苗大可沉吟的功夫,眼前画面一转,也不知道过去了多久,那朱漆描金的木床,以及屋内奢华的摆设全都被撤了出去,换上了简陋的床榻和陈列后,一个匠人模样的中年人住了进来。
这中年人是个木匠,平日里话不多,且喜欢晚上结束工作后,盘腿坐在床上小酌几杯。
喝得也不是什么好酒,应该是自己去外边酒坊里买来的劣酒,酒水浑浊泛着油花,别说喝下去了,闻一口都得刺鼻难忍。
可偏偏那木匠独好这一口,每晚两到三杯是雷打不动。
期间,女人的魂魄也曾出现过数次,想要和今天这样引起木匠的注意,好让木匠发现自己的尸体。

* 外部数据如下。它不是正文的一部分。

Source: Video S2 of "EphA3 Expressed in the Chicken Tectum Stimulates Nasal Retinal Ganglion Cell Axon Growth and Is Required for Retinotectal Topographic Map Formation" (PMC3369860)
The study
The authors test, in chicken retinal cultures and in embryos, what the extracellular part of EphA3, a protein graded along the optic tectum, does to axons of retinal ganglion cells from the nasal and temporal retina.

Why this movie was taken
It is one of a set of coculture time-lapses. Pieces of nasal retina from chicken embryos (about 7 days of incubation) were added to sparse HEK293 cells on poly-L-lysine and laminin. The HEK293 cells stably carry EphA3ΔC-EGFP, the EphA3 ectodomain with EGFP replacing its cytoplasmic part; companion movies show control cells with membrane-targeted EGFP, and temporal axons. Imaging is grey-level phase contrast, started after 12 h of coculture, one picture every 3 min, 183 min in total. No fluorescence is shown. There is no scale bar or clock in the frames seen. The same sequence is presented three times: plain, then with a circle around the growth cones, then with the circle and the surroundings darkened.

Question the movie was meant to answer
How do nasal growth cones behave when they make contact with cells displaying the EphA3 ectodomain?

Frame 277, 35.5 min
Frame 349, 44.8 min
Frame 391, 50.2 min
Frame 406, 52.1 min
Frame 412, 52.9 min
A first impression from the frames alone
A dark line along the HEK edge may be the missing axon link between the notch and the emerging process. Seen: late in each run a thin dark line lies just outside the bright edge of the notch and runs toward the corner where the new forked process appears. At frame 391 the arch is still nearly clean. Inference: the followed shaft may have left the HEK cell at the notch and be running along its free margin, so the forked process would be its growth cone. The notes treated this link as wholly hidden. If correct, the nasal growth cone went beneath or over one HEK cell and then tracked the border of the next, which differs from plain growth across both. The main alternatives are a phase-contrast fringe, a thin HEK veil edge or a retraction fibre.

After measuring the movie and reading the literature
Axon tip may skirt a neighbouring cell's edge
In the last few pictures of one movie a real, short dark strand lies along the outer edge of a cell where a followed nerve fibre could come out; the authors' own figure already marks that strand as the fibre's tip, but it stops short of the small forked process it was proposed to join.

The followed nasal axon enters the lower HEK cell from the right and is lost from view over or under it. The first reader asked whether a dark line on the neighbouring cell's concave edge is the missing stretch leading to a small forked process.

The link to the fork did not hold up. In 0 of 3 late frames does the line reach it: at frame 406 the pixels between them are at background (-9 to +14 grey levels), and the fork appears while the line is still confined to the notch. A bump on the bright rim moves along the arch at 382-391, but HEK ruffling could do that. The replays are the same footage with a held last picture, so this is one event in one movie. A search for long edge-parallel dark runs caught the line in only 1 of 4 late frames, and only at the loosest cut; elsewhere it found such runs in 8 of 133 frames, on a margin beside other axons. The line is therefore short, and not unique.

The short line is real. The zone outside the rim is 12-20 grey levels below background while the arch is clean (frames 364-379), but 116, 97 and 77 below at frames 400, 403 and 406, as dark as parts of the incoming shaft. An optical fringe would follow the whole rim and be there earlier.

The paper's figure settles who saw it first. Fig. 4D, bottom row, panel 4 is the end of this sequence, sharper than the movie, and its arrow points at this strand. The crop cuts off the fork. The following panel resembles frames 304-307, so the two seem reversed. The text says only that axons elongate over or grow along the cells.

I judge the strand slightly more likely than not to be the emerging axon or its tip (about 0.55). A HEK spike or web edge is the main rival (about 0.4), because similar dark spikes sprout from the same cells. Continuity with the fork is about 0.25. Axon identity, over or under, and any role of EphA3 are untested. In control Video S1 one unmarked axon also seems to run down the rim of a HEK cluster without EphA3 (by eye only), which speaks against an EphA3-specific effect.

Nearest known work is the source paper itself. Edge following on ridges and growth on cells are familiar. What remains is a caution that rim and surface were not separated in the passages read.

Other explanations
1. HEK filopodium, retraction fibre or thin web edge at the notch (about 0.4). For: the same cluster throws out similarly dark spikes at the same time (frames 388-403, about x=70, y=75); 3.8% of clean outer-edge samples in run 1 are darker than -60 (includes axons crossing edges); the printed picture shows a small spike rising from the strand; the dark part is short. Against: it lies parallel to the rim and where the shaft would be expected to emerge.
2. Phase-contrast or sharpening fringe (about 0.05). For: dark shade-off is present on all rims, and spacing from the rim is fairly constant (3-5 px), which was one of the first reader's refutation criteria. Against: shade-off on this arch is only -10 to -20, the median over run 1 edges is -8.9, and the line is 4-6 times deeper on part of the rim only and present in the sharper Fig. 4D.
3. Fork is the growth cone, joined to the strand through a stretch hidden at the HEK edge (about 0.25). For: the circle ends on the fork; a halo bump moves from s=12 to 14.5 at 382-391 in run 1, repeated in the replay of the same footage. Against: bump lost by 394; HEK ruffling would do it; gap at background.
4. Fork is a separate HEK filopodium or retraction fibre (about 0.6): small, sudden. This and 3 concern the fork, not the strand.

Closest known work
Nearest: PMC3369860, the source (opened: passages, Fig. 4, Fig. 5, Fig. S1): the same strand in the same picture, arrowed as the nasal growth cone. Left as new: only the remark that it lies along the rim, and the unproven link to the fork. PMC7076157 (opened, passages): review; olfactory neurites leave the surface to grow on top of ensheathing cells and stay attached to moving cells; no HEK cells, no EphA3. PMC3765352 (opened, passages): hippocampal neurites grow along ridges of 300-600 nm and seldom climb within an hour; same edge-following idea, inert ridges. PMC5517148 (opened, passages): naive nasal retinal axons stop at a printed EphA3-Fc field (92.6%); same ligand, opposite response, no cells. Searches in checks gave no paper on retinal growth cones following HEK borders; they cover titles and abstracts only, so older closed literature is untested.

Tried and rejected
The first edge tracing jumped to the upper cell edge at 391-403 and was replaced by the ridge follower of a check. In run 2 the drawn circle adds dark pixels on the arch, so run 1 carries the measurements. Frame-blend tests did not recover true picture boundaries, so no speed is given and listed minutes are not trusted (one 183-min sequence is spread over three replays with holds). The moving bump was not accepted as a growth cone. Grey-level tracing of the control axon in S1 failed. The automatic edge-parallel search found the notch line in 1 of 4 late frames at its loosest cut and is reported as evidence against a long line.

可说来也怪了,在苗大可看来,木匠并没有什么出奇的地方,却偏偏能让
那女人的魂魄近不得身。
苗大可看到女人每尝试着穿过木匠的身体,让他能够像自己这样短时间内进入通灵状态,却又每每会被一道白光弹开。
更可怕的是,每一次尝试过后,女人的魂魄都会越发虚弱,似乎那木匠的到来,除却给府上干活儿以外,更多的存在意义反而是在瓦房中镇守女人的魂魄!
木匠知情与否,苗大可不敢断言。
但是随着时间推移, 木匠的身体状况逐渐变差,时常猛咳不止,眼珠也渐渐开始有血丝充盈。
后来,木匠一次偶然将两张图纸重叠在了一起,透过蜡烛灯光,他发现那两块零部件,竟然存在可以嵌合的设计。

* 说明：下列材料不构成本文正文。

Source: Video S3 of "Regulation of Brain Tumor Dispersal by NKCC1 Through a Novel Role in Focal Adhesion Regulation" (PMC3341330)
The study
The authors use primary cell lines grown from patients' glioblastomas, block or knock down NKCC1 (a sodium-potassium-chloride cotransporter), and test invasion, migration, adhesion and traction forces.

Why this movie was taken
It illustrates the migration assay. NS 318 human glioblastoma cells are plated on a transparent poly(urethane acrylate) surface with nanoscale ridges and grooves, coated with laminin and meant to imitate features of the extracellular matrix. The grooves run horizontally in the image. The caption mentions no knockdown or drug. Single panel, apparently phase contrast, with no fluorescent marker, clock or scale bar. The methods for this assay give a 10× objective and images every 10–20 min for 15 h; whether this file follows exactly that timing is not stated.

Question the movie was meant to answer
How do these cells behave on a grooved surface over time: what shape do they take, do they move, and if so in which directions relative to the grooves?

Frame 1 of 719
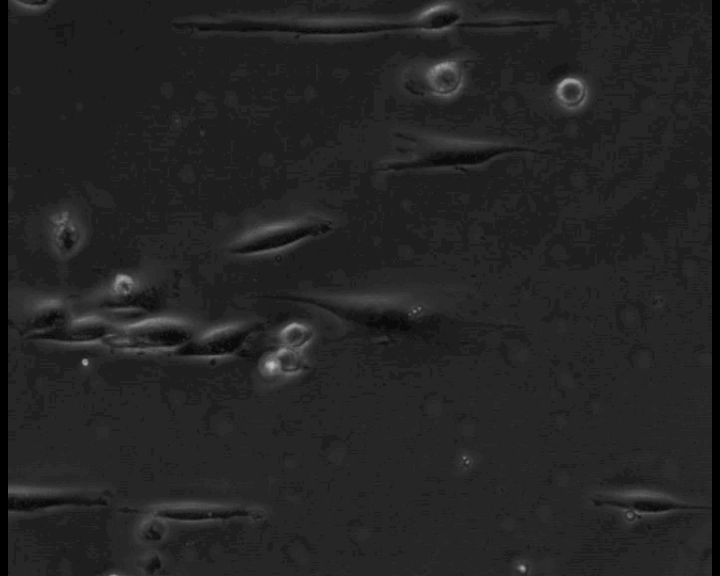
These are patient-derived glioblastoma cells on laminin-coated ridges that stand in for the aligned fibres and vessels tumour cells follow through brain. In other cells on such surfaces, integrins grip laminin, focal adhesions and actin bundles mature best along the ridges, and actin-driven protrusion at one end is coupled to myosin contraction that pulls up the rear. NKCC1 imports sodium, potassium and chloride, with water following, so it could help cells regulate volume as they move; the wider study also tests its role in adhesion and traction. Without a stated drug or knockdown, this movie probably shows baseline behaviour.

Most attached cells have already polarized along the grooves: they are spindles with thin processes at one or both ends, the longest stretched into a narrow strand many times longer than wide. Alignment is incomplete, since one compact spindle lies obliquely and another cell splits into several processes at one end, perhaps exploring more than one track. A handful of cells overlap in a chain along the groove axis. Several round, phase-bright cells are weakly attached, dividing or dying; one frame cannot say which. Nor can it show which tapered end leads, so shape predicts an axis of migration but not yet a direction.

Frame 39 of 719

这个发现让木匠兴奋不已,他开始每日留神家丁拿来的图纸,开工之前都会将图纸平铺在桌上细细研究一番。
久而久之,木匠还真研究出了些许成果,他习惯性的将能够嵌合组装的些许零部件,按照脑海中组装后的效果绘制成图,渐渐地这种图纸越来越多,也就引起了德叔的注意。
一次酒后,德叔进入房间查看了被木匠藏在床下的图纸,面色阴沉注视着酣睡的木匠许久后转身离开。